- Try it: In your copy of the entries below, keep every word exactly and leave out all images.
::: Exercise input :::
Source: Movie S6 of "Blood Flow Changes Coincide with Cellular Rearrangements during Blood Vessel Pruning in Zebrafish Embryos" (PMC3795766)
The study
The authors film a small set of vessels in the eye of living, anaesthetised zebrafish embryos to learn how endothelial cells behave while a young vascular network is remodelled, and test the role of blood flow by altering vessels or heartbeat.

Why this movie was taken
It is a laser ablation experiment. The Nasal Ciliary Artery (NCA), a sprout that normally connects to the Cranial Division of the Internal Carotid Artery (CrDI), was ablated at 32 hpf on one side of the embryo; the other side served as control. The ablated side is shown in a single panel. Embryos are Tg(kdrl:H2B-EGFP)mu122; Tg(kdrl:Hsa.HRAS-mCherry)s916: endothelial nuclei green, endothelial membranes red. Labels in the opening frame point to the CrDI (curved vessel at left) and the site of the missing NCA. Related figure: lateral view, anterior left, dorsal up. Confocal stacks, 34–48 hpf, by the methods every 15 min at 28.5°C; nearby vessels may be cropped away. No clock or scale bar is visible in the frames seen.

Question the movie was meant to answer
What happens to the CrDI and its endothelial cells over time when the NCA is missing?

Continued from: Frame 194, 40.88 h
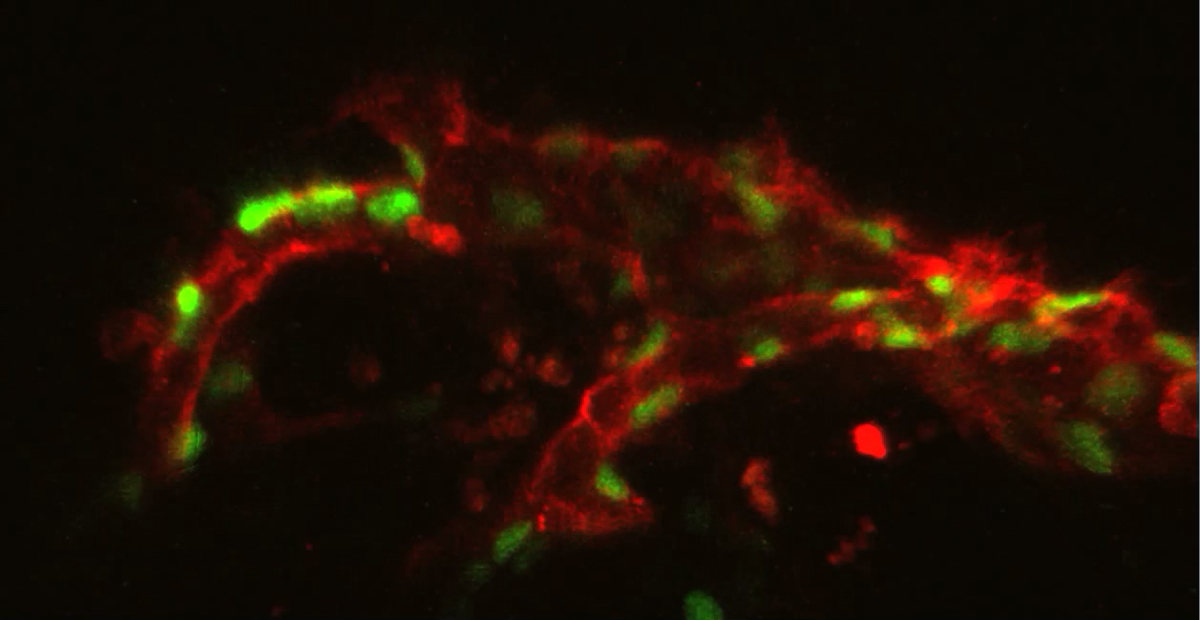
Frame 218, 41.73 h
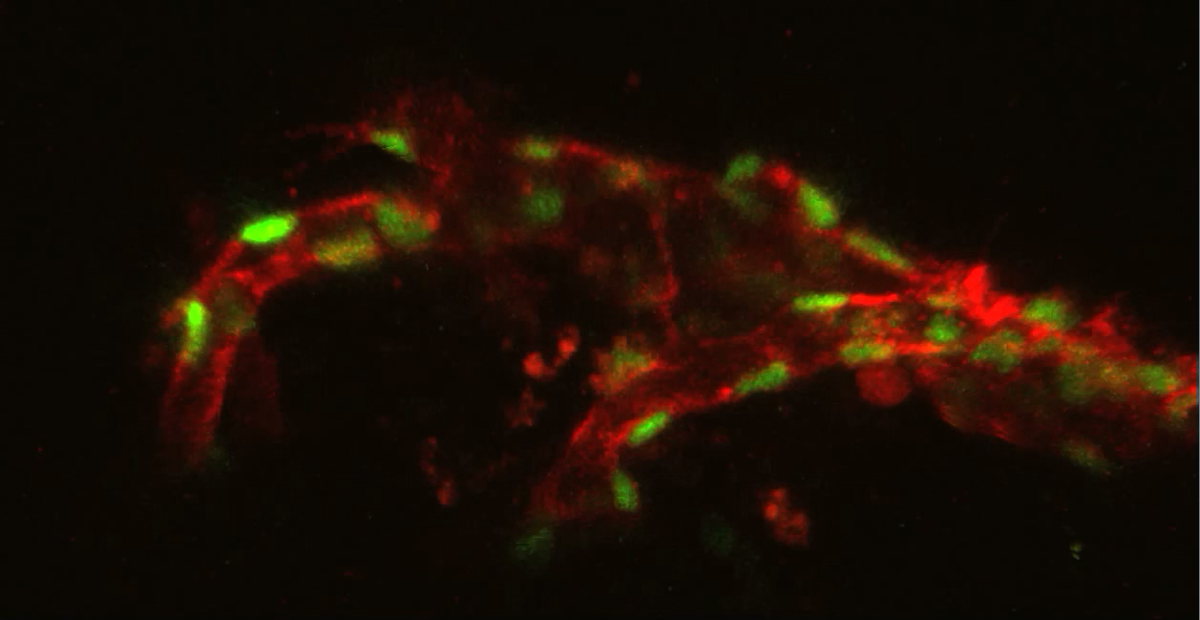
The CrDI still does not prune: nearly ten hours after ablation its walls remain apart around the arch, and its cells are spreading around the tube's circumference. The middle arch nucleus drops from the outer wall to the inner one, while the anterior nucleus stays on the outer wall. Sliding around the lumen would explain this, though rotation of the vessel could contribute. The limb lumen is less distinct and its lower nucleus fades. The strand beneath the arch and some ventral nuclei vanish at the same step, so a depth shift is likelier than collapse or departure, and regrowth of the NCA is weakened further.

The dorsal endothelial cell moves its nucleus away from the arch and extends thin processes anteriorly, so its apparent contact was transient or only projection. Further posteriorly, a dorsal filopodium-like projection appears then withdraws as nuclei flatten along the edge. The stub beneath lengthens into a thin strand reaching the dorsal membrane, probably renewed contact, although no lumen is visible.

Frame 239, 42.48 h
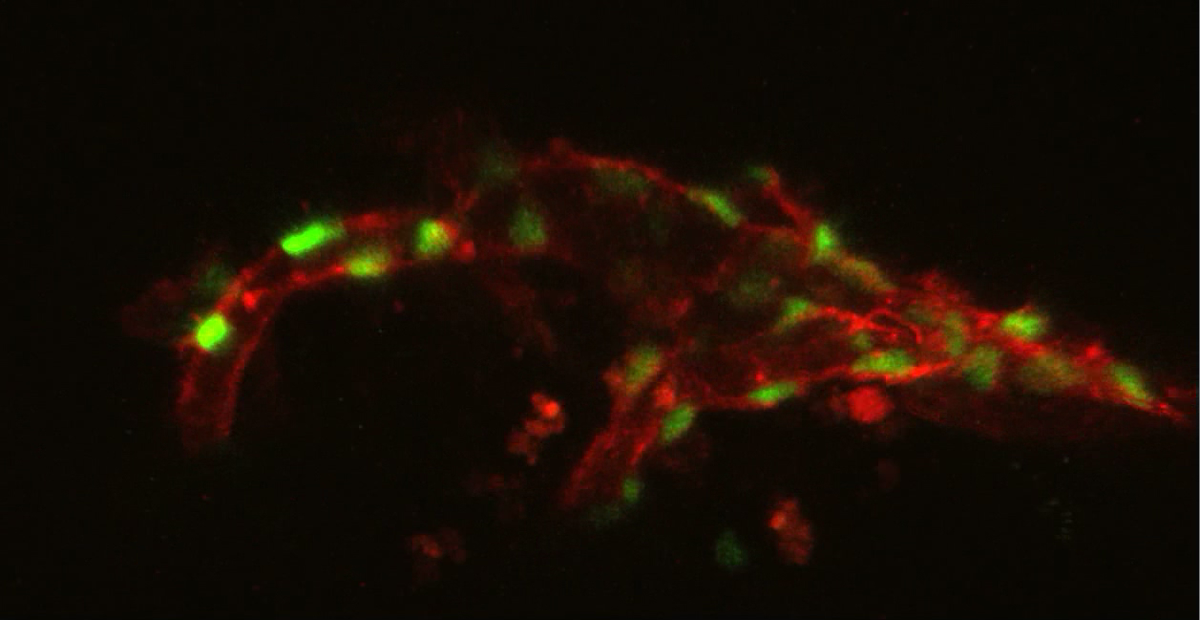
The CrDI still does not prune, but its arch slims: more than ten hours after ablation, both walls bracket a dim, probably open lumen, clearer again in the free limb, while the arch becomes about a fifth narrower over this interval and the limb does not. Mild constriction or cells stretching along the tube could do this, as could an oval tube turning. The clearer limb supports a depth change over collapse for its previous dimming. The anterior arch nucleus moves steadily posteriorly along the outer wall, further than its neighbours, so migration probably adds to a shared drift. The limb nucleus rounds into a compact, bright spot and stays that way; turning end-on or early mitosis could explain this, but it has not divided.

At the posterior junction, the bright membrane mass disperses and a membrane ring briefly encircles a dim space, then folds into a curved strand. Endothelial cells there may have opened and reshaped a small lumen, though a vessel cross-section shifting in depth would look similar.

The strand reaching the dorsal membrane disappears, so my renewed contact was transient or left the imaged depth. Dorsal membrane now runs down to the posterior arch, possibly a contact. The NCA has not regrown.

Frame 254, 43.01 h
:::
- Output:
Source: Movie S6 of "Blood Flow Changes Coincide with Cellular Rearrangements during Blood Vessel Pruning in Zebrafish Embryos" (PMC3795766)
The study
The authors film a small set of vessels in the eye of living, anaesthetised zebrafish embryos to learn how endothelial cells behave while a young vascular network is remodelled, and test the role of blood flow by altering vessels or heartbeat.

Why this movie was taken
It is a laser ablation experiment. The Nasal Ciliary Artery (NCA), a sprout that normally connects to the Cranial Division of the Internal Carotid Artery (CrDI), was ablated at 32 hpf on one side of the embryo; the other side served as control. The ablated side is shown in a single panel. Embryos are Tg(kdrl:H2B-EGFP)mu122; Tg(kdrl:Hsa.HRAS-mCherry)s916: endothelial nuclei green, endothelial membranes red. Labels in the opening frame point to the CrDI (curved vessel at left) and the site of the missing NCA. Related figure: lateral view, anterior left, dorsal up. Confocal stacks, 34–48 hpf, by the methods every 15 min at 28.5°C; nearby vessels may be cropped away. No clock or scale bar is visible in the frames seen.

Question the movie was meant to answer
What happens to the CrDI and its endothelial cells over time when the NCA is missing?

Continued from: Frame 194, 40.88 h
Frame 218, 41.73 h
The CrDI still does not prune: nearly ten hours after ablation its walls remain apart around the arch, and its cells are spreading around the tube's circumference. The middle arch nucleus drops from the outer wall to the inner one, while the anterior nucleus stays on the outer wall. Sliding around the lumen would explain this, though rotation of the vessel could contribute. The limb lumen is less distinct and its lower nucleus fades. The strand beneath the arch and some ventral nuclei vanish at the same step, so a depth shift is likelier than collapse or departure, and regrowth of the NCA is weakened further.

The dorsal endothelial cell moves its nucleus away from the arch and extends thin processes anteriorly, so its apparent contact was transient or only projection. Further posteriorly, a dorsal filopodium-like projection appears then withdraws as nuclei flatten along the edge. The stub beneath lengthens into a thin strand reaching the dorsal membrane, probably renewed contact, although no lumen is visible.

Frame 239, 42.48 h
The CrDI still does not prune, but its arch slims: more than ten hours after ablation, both walls bracket a dim, probably open lumen, clearer again in the free limb, while the arch becomes about a fifth narrower over this interval and the limb does not. Mild constriction or cells stretching along the tube could do this, as could an oval tube turning. The clearer limb supports a depth change over collapse for its previous dimming. The anterior arch nucleus moves steadily posteriorly along the outer wall, further than its neighbours, so migration probably adds to a shared drift. The limb nucleus rounds into a compact, bright spot and stays that way; turning end-on or early mitosis could explain this, but it has not divided.

At the posterior junction, the bright membrane mass disperses and a membrane ring briefly encircles a dim space, then folds into a curved strand. Endothelial cells there may have opened and reshaped a small lumen, though a vessel cross-section shifting in depth would look similar.

The strand reaching the dorsal membrane disappears, so my renewed contact was transient or left the imaged depth. Dorsal membrane now runs down to the posterior arch, possibly a contact. The NCA has not regrown.

Frame 254, 43.01 h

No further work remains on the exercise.